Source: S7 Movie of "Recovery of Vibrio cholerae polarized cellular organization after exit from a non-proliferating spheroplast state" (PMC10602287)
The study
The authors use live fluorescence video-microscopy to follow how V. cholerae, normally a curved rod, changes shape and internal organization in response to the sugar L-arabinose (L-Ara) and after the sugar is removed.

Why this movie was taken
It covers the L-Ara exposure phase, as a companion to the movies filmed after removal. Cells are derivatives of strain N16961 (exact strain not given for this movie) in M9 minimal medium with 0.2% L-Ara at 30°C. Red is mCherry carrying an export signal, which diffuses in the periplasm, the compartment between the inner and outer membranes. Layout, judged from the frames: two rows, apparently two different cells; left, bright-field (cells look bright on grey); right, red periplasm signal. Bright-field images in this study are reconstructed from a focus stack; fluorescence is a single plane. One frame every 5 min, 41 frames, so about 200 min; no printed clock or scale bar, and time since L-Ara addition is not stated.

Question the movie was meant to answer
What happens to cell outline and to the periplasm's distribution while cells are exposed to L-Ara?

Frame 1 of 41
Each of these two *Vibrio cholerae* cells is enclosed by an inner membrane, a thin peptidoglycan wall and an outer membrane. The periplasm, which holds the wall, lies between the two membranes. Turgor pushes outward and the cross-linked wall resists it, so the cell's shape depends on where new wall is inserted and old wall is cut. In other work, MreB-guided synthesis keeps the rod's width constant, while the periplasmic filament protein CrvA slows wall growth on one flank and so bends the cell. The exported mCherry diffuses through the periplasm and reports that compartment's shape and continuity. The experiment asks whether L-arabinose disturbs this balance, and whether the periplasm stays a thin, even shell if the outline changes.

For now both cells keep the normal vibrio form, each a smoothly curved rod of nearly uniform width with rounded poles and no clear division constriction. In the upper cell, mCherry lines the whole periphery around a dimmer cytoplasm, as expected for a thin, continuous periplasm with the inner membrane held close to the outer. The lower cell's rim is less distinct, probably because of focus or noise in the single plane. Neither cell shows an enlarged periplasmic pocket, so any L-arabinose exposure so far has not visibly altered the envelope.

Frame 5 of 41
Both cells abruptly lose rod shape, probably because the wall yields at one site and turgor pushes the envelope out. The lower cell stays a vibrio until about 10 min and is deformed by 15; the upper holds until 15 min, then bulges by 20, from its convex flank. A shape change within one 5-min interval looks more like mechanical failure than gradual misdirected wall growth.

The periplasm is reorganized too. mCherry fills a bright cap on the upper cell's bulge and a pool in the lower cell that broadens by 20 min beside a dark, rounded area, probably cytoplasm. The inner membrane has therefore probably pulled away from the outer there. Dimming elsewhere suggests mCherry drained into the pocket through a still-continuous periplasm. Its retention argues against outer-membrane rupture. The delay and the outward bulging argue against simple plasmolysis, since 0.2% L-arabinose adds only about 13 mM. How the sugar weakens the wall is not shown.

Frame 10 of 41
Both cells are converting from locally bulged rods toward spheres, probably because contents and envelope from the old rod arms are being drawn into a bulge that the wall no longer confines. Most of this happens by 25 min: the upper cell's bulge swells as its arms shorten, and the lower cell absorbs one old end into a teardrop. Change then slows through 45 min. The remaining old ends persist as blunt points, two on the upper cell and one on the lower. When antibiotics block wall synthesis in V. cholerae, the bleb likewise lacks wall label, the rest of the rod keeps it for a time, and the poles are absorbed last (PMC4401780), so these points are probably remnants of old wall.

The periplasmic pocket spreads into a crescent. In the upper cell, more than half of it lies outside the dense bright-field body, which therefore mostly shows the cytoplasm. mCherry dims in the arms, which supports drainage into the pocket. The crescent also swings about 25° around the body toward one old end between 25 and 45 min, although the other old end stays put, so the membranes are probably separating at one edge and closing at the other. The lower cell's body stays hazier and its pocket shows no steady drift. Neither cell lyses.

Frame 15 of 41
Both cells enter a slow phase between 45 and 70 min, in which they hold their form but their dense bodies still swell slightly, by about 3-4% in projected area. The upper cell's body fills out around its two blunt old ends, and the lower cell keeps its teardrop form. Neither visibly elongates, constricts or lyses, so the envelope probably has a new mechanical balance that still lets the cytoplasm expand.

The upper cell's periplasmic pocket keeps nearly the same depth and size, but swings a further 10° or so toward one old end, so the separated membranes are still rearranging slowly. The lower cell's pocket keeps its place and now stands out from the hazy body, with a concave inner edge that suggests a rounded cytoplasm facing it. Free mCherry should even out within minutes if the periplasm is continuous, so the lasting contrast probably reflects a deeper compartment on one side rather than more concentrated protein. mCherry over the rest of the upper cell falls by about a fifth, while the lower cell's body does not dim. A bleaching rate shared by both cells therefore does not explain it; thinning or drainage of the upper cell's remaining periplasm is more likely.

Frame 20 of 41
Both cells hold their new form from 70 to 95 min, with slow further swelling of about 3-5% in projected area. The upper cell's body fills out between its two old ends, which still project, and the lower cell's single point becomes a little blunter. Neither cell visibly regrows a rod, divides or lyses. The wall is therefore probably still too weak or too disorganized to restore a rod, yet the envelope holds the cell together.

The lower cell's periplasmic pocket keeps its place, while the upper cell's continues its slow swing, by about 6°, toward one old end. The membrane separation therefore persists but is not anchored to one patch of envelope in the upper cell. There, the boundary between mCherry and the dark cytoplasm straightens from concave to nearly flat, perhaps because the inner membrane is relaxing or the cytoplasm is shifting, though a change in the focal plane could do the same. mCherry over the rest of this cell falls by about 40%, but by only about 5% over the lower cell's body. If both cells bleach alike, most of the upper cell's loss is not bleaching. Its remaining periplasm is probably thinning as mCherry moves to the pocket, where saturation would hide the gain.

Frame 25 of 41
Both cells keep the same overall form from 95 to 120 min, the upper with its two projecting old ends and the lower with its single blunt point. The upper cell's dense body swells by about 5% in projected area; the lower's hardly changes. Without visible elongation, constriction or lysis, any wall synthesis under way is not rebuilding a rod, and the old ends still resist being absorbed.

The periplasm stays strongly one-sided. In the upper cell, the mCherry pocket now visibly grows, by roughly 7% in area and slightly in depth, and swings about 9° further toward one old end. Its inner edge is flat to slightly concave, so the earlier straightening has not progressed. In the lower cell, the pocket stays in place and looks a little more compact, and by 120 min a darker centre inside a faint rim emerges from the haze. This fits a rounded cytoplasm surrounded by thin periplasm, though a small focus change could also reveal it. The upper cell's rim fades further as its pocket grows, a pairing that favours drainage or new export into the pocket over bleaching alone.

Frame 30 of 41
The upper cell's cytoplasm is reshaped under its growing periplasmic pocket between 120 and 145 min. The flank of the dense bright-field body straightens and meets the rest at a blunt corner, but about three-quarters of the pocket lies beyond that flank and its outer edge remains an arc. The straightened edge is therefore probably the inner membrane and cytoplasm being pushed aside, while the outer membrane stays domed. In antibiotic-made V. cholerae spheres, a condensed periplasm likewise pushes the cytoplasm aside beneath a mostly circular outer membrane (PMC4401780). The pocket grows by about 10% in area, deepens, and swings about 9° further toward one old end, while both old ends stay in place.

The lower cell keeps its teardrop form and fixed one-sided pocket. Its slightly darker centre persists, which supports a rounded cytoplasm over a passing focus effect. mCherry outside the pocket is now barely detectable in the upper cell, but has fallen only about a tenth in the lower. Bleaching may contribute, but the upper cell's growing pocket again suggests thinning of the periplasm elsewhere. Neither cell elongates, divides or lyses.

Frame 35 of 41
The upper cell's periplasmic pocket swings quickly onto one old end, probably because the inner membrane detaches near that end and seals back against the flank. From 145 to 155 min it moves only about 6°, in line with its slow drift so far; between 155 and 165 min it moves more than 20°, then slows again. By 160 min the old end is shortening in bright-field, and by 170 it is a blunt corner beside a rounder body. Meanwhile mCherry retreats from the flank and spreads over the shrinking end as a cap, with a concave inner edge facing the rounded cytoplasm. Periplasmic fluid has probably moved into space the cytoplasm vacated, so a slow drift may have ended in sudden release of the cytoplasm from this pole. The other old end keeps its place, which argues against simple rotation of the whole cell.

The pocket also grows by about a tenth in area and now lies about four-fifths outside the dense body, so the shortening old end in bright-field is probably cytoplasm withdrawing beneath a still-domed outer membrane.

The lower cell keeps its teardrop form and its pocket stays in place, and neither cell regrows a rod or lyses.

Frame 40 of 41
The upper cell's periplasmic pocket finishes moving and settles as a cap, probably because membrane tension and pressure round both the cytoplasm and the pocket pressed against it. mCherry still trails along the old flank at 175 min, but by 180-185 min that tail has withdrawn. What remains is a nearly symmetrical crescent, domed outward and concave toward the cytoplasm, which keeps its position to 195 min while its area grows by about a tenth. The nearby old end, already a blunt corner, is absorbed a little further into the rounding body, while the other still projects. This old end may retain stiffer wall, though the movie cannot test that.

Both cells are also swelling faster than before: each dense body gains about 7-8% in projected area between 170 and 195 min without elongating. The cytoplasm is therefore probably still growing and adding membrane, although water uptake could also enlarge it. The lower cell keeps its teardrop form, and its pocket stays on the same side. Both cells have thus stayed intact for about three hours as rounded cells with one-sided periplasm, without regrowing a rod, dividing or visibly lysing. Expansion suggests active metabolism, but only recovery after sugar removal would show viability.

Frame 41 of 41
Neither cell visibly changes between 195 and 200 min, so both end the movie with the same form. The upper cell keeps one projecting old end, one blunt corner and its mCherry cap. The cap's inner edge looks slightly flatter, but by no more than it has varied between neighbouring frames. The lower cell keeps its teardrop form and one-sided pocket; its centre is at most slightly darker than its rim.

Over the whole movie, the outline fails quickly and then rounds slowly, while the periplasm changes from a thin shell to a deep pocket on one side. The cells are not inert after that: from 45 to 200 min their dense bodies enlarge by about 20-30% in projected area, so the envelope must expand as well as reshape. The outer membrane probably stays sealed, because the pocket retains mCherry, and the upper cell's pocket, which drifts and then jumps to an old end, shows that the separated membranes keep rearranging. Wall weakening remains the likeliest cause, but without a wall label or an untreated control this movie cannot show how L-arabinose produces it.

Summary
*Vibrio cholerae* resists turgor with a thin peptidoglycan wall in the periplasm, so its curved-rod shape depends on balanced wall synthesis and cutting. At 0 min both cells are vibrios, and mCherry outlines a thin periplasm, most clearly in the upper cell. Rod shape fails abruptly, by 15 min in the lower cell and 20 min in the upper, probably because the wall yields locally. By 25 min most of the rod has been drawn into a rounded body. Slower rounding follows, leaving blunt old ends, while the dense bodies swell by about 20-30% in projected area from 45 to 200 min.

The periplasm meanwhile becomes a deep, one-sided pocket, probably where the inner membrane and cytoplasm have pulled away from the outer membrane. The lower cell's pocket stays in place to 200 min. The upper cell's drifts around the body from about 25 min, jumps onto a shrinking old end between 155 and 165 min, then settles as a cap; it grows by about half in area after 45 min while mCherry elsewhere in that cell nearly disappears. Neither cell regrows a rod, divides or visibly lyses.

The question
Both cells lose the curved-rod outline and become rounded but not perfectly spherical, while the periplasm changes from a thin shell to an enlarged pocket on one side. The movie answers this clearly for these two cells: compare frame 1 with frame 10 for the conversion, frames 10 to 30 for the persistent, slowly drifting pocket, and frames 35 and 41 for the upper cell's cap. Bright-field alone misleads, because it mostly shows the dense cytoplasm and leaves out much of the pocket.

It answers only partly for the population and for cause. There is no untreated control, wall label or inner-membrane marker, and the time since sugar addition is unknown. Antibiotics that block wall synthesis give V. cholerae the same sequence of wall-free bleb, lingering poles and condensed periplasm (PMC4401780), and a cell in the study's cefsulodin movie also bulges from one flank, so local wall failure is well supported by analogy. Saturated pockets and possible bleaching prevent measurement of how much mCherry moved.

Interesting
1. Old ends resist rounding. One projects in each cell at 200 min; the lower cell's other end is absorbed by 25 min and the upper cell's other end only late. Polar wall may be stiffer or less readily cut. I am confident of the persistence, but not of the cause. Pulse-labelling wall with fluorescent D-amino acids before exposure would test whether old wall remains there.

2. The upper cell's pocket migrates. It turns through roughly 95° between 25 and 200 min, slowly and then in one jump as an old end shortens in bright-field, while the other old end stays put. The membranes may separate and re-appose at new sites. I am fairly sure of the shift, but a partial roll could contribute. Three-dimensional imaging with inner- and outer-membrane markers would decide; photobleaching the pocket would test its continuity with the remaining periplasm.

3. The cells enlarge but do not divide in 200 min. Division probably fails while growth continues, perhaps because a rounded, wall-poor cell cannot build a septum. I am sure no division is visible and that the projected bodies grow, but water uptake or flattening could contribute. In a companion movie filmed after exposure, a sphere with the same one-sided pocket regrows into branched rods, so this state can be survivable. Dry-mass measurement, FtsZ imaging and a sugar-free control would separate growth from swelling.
^^^^^^^^
# THE TASK
Having output the line that contains "Frame 1 of 41", stop. Every line before it, back to the first line of the data, must be reproduced exactly.

# SOLUTION TO THE EXERCISE
Source: S7 Movie of "Recovery of Vibrio cholerae polarized cellular organization after exit from a non-proliferating spheroplast state" (PMC10602287)
The study
The authors use live fluorescence video-microscopy to follow how V. cholerae, normally a curved rod, changes shape and internal organization in response to the sugar L-arabinose (L-Ara) and after the sugar is removed.

Why this movie was taken
It covers the L-Ara exposure phase, as a companion to the movies filmed after removal. Cells are derivatives of strain N16961 (exact strain not given for this movie) in M9 minimal medium with 0.2% L-Ara at 30°C. Red is mCherry carrying an export signal, which diffuses in the periplasm, the compartment between the inner and outer membranes. Layout, judged from the frames: two rows, apparently two different cells; left, bright-field (cells look bright on grey); right, red periplasm signal. Bright-field images in this study are reconstructed from a focus stack; fluorescence is a single plane. One frame every 5 min, 41 frames, so about 200 min; no printed clock or scale bar, and time since L-Ara addition is not stated.

Question the movie was meant to answer
What happens to cell outline and to the periplasm's distribution while cells are exposed to L-Ara?

Frame 1 of 41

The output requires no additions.